Exercise directions — Scan the material that follows. Copy every line containing the word "Source".

Exercise data —
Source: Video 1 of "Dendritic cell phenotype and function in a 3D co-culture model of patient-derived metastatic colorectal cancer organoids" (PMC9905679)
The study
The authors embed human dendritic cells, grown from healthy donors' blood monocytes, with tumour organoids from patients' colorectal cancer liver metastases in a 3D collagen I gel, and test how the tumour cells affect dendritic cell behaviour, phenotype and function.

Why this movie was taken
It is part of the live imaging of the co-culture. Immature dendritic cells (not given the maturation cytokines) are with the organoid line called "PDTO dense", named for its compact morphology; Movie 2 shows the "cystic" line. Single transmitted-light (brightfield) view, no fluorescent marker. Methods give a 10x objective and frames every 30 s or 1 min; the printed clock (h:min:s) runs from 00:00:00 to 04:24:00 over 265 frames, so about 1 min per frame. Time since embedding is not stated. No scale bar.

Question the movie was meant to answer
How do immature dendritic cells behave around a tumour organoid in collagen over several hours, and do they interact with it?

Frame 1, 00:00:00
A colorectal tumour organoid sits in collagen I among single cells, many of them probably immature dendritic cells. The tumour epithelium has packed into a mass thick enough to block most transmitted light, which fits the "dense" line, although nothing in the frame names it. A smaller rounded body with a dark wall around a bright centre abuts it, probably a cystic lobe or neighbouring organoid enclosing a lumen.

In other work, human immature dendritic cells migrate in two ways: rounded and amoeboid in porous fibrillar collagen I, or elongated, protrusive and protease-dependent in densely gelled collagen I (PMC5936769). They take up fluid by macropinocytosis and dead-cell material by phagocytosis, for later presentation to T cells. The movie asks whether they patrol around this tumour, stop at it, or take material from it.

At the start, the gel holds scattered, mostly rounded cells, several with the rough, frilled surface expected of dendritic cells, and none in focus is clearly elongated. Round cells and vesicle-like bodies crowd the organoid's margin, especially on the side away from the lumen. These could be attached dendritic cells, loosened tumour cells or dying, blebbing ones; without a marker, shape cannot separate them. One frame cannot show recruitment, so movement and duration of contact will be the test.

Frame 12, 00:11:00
* * *
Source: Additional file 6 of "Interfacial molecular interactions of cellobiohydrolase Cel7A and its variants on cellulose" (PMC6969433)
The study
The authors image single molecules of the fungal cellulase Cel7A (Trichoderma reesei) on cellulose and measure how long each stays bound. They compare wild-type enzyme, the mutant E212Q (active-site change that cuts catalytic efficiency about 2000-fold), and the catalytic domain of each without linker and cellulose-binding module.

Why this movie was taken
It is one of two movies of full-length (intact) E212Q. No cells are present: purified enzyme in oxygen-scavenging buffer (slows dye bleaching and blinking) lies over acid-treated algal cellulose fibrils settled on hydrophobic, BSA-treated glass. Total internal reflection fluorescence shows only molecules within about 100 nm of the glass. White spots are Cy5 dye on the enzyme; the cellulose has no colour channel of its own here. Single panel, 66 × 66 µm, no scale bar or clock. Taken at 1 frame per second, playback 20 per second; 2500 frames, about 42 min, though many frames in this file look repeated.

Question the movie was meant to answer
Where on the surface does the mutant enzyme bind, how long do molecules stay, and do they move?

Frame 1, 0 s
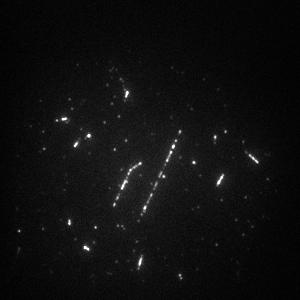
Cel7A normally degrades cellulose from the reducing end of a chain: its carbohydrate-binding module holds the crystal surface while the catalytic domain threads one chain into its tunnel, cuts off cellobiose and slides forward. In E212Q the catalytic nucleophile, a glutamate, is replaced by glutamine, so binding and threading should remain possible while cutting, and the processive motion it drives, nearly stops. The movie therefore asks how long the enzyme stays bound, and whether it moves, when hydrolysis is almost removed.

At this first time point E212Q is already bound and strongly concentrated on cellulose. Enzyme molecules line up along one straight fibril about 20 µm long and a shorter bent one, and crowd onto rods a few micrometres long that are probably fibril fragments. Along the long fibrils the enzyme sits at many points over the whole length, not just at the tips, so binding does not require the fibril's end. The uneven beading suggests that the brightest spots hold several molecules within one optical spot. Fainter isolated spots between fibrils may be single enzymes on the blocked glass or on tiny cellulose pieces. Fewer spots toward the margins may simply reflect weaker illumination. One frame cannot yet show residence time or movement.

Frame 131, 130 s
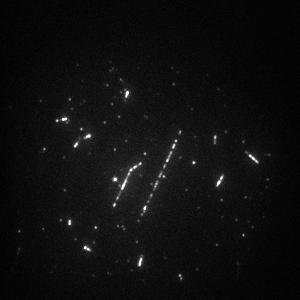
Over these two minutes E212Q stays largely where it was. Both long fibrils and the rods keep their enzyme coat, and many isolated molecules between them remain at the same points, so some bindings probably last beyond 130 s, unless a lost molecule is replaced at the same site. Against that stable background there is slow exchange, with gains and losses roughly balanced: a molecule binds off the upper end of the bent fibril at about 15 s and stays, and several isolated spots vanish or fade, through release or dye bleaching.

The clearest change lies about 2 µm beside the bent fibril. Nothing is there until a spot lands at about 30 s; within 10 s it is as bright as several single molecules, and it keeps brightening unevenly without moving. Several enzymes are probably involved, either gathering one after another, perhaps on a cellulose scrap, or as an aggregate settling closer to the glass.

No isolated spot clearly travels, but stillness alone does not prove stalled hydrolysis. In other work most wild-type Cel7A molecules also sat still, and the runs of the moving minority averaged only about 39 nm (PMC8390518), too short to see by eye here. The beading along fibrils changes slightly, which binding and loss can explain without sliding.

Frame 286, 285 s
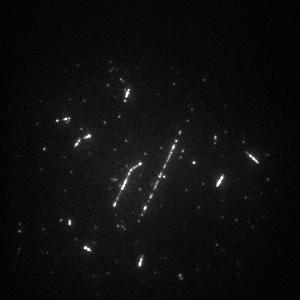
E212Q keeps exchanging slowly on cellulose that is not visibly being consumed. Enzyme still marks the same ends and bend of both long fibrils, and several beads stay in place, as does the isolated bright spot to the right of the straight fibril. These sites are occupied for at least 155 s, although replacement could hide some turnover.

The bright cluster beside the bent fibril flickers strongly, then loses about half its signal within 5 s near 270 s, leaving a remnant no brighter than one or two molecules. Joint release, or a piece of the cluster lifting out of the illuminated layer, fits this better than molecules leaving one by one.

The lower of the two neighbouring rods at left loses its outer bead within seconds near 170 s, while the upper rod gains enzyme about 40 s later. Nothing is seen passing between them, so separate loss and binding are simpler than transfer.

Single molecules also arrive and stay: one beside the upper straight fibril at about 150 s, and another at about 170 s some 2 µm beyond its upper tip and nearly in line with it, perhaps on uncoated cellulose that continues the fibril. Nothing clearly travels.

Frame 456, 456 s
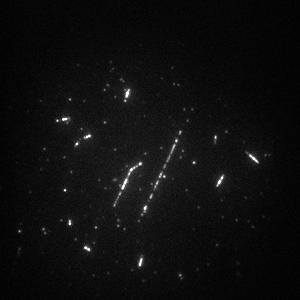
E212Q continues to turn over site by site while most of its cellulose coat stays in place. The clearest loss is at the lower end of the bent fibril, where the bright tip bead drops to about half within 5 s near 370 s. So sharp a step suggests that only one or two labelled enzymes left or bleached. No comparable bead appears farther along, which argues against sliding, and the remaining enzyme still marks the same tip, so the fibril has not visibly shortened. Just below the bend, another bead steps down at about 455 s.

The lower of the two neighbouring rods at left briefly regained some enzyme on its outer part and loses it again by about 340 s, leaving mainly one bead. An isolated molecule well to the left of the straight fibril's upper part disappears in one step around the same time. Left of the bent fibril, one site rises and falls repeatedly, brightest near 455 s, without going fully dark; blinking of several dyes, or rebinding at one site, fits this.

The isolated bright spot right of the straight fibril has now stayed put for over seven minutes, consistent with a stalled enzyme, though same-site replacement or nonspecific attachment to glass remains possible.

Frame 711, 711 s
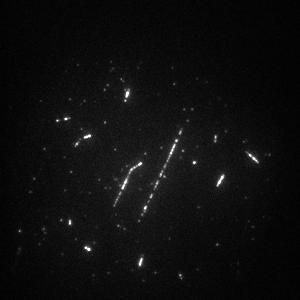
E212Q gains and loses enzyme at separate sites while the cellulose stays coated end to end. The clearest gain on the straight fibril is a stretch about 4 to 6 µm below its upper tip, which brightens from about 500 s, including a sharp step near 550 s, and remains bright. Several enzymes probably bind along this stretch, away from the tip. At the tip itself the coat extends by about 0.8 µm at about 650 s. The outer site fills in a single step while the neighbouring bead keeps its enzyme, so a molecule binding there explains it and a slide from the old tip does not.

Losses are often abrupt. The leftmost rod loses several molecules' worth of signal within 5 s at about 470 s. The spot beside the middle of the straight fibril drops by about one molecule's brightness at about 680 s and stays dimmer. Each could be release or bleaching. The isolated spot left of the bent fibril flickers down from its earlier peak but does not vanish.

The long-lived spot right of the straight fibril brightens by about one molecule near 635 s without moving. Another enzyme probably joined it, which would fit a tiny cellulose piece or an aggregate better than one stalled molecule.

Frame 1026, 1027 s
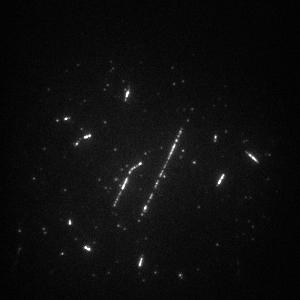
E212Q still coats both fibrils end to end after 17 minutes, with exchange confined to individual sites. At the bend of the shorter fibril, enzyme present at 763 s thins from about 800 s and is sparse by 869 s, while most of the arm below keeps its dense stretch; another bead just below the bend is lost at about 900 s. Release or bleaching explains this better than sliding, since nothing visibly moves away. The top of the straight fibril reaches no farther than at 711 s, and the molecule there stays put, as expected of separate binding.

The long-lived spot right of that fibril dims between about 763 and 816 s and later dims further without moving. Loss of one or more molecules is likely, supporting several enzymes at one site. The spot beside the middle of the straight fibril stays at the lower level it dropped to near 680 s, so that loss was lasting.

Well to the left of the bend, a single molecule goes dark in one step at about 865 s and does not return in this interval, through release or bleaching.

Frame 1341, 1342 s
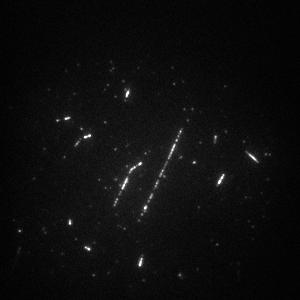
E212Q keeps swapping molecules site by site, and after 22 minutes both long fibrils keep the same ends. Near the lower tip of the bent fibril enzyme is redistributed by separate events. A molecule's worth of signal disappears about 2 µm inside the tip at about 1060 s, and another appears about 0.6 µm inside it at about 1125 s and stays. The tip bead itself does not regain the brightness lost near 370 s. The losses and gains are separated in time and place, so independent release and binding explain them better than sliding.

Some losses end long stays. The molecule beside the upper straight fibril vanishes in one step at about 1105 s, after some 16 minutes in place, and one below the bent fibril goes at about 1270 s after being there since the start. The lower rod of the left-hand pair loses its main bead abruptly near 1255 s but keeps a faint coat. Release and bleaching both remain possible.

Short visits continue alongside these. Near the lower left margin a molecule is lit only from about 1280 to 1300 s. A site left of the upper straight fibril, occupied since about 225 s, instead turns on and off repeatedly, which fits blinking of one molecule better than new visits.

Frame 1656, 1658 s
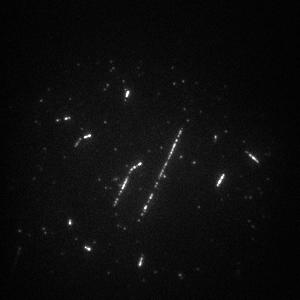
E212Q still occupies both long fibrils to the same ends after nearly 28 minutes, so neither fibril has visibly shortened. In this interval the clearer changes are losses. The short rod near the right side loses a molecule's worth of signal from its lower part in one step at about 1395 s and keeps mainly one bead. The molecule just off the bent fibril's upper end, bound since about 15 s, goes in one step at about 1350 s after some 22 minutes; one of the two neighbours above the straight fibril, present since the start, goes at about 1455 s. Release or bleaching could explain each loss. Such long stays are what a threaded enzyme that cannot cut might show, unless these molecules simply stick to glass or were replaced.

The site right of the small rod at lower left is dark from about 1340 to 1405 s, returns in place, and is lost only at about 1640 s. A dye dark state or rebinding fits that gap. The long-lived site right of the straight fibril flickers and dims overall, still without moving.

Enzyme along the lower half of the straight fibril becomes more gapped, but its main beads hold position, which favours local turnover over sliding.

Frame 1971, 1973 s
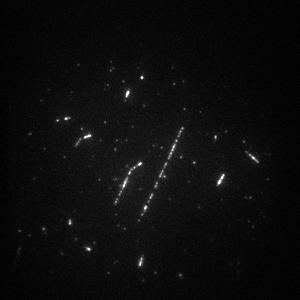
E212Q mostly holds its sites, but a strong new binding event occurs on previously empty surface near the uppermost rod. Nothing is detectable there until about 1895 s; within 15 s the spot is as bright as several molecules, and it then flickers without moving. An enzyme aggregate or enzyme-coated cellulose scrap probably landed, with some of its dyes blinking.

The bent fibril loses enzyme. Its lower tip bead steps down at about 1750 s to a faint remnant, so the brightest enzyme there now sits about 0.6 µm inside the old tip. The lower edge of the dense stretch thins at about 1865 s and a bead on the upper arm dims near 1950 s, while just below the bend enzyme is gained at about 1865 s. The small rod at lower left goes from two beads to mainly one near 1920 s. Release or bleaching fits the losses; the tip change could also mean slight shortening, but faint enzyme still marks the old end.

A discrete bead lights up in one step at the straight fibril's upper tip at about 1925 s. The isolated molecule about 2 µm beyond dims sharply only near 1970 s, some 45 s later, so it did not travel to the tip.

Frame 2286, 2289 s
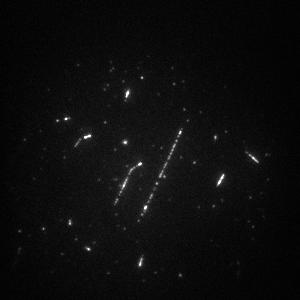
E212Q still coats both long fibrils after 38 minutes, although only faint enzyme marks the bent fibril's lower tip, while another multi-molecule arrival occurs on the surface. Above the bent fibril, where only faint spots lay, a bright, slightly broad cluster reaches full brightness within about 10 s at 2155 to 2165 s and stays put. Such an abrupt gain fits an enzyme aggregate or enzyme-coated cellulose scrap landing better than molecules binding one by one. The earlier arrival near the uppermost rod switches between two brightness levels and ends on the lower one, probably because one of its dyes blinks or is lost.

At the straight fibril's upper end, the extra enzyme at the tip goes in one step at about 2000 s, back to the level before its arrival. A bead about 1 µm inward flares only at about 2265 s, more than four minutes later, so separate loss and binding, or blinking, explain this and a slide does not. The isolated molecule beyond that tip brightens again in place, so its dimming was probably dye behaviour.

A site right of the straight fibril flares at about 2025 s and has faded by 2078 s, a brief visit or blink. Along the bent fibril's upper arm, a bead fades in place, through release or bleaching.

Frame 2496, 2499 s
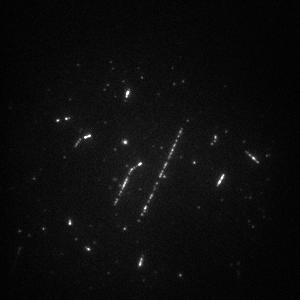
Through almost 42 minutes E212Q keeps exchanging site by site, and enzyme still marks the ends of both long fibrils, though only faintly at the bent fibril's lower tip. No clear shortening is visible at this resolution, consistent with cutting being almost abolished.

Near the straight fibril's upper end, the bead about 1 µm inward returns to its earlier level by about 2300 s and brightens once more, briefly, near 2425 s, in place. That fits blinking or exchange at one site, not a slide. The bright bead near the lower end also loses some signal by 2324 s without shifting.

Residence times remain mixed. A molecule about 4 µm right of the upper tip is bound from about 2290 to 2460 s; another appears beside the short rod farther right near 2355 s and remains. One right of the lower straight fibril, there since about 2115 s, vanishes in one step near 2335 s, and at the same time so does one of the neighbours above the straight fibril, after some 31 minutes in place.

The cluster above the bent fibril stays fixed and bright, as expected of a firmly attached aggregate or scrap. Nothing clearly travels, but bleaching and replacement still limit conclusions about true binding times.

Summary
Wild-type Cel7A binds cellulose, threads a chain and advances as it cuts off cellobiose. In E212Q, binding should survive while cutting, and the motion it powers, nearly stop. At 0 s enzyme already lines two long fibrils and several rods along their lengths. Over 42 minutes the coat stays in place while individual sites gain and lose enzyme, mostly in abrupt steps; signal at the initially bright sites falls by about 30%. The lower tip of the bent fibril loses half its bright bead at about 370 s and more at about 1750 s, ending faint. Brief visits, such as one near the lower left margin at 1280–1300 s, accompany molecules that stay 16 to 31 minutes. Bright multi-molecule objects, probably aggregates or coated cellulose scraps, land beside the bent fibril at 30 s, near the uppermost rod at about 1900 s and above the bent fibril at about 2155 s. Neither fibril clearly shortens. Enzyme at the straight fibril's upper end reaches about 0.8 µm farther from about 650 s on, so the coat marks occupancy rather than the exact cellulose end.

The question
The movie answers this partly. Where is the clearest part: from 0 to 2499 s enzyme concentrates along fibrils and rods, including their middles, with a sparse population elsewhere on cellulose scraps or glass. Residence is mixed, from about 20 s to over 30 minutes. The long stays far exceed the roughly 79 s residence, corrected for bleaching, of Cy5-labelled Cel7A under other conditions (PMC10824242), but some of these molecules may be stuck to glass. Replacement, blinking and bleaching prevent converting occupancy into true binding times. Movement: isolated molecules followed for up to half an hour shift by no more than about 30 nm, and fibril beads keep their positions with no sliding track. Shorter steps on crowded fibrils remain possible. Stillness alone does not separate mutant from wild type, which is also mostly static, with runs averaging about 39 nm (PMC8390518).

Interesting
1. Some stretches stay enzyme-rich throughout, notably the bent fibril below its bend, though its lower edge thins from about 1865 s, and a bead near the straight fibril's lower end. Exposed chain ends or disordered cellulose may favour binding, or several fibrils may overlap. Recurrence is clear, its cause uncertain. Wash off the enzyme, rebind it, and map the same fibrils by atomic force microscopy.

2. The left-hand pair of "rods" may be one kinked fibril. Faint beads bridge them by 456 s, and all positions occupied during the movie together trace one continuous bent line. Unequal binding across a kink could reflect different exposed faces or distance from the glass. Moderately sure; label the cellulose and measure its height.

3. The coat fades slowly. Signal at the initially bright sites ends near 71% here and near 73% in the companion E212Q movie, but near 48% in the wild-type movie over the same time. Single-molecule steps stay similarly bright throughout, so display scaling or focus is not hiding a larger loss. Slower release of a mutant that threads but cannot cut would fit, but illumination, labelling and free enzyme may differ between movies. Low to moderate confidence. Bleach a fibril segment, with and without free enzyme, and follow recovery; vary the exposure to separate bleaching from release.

Output —
Source: Video 1 of "Dendritic cell phenotype and function in a 3D co-culture model of patient-derived metastatic colorectal cancer organoids" (PMC9905679)
Source: Additional file 6 of "Interfacial molecular interactions of cellobiohydrolase Cel7A and its variants on cellulose" (PMC6969433)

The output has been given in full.